### DATA RECORDS
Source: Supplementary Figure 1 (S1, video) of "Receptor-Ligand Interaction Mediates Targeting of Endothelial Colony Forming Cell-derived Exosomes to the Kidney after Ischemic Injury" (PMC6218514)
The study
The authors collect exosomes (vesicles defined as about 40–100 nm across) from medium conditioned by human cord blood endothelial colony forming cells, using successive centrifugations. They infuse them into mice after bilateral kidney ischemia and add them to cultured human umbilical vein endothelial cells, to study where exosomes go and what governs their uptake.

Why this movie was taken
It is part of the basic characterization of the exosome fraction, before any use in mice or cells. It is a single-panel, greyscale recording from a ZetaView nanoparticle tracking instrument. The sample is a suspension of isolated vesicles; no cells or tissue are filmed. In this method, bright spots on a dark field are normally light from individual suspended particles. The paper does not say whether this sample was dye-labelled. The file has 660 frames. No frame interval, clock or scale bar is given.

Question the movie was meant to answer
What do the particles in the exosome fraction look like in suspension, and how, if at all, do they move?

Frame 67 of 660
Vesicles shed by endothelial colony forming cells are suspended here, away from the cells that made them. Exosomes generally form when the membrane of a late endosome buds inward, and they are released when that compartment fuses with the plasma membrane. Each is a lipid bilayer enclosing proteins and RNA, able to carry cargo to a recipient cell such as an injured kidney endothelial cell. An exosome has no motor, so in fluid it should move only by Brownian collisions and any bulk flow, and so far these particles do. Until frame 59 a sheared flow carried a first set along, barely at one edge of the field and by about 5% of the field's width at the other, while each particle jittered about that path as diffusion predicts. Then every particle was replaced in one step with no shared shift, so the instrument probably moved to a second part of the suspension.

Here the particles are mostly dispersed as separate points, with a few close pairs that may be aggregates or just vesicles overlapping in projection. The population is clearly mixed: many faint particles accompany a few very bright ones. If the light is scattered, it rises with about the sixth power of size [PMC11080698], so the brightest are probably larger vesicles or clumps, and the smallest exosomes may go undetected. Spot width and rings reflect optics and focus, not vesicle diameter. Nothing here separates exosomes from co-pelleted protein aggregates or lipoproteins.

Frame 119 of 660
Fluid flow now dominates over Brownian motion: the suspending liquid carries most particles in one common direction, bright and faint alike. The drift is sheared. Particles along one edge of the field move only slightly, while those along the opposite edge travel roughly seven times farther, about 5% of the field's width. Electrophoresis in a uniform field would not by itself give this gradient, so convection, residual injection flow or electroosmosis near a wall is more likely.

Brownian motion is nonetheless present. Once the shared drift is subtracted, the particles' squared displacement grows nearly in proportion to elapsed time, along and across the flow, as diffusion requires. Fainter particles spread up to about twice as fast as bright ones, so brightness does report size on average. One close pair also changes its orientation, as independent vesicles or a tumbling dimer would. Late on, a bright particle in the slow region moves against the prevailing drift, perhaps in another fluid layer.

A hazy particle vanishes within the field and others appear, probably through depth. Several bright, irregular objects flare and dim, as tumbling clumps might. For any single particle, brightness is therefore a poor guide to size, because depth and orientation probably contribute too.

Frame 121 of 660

--

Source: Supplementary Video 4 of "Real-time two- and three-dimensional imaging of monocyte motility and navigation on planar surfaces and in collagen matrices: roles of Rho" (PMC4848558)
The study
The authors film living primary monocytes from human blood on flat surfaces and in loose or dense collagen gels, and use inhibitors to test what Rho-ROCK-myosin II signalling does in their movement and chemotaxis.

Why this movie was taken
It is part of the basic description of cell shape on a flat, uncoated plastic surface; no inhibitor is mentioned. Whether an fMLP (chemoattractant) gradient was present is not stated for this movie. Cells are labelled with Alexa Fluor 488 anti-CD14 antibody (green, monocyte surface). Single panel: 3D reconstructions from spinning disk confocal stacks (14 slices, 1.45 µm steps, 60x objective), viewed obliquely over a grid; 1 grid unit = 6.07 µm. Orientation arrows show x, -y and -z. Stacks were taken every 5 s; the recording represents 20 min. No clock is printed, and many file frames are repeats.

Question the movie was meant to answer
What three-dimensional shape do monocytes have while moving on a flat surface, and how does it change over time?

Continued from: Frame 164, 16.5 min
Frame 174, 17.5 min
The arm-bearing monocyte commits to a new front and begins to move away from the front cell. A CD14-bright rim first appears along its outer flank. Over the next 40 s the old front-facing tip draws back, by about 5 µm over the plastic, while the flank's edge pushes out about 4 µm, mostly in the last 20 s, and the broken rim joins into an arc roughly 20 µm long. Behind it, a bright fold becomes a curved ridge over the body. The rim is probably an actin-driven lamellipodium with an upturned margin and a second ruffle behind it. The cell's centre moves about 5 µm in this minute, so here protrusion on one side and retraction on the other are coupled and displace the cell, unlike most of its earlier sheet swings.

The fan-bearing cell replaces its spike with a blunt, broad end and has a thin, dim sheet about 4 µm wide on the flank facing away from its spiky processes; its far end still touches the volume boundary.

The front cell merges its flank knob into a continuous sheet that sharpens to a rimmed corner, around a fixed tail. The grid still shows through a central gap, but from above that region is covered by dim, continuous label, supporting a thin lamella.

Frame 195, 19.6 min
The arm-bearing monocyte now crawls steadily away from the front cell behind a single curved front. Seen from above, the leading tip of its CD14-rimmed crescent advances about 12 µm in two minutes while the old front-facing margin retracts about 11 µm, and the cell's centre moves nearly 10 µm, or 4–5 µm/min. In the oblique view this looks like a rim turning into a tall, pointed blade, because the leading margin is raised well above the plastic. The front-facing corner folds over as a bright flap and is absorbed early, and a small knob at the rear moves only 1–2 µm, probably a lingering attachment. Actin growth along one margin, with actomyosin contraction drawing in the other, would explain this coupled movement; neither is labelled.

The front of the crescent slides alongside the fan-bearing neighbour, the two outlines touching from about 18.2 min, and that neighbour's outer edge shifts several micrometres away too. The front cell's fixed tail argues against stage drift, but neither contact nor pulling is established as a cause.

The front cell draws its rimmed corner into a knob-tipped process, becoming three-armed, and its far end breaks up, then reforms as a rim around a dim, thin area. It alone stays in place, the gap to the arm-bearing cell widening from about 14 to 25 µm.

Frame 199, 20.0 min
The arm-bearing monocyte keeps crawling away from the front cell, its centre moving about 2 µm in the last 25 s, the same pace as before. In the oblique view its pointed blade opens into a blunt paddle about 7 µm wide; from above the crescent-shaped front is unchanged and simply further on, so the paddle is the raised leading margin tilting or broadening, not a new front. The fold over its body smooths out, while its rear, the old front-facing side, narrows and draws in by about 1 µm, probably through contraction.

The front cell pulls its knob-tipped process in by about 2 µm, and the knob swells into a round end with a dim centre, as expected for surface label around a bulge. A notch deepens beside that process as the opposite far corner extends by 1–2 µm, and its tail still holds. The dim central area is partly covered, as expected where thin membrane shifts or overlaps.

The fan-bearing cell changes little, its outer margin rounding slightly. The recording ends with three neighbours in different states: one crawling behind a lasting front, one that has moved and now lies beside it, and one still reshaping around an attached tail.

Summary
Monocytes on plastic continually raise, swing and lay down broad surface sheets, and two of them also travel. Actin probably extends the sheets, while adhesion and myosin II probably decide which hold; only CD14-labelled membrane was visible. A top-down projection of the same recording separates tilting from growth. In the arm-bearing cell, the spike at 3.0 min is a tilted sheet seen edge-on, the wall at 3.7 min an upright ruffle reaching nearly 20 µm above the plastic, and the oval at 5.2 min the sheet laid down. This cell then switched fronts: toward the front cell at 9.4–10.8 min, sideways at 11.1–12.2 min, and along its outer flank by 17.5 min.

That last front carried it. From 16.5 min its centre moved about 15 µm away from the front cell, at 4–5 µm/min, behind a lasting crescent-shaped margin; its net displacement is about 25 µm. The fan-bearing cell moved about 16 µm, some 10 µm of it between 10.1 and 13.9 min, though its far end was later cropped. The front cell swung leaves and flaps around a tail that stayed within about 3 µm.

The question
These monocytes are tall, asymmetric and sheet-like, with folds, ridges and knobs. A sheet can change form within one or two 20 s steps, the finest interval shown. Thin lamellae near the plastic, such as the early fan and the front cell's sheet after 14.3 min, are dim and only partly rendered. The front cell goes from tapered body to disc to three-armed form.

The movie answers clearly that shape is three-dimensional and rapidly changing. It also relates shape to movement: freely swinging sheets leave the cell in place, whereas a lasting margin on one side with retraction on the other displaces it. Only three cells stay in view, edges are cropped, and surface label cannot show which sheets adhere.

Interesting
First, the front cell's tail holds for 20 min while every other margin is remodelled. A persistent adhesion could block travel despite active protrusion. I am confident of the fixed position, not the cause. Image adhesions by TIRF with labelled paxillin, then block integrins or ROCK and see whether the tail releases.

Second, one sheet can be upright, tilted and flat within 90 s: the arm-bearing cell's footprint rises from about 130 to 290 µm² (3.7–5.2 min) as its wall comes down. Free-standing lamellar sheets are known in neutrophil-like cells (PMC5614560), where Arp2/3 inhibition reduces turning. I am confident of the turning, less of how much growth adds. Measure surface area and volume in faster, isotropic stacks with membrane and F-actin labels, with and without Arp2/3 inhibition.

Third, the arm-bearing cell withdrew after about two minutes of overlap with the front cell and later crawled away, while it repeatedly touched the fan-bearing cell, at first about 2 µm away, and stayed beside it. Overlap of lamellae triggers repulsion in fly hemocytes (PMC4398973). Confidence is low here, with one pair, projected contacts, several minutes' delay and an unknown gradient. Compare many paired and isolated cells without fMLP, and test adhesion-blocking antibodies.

### GOAL OF THE EXERCISE
List every line above containing the word "Source".

### TASK ANSWER
Source: Supplementary Figure 1 (S1, video) of "Receptor-Ligand Interaction Mediates Targeting of Endothelial Colony Forming Cell-derived Exosomes to the Kidney after Ischemic Injury" (PMC6218514)
Source: Supplementary Video 4 of "Real-time two- and three-dimensional imaging of monocyte motility and navigation on planar surfaces and in collagen matrices: roles of Rho" (PMC4848558)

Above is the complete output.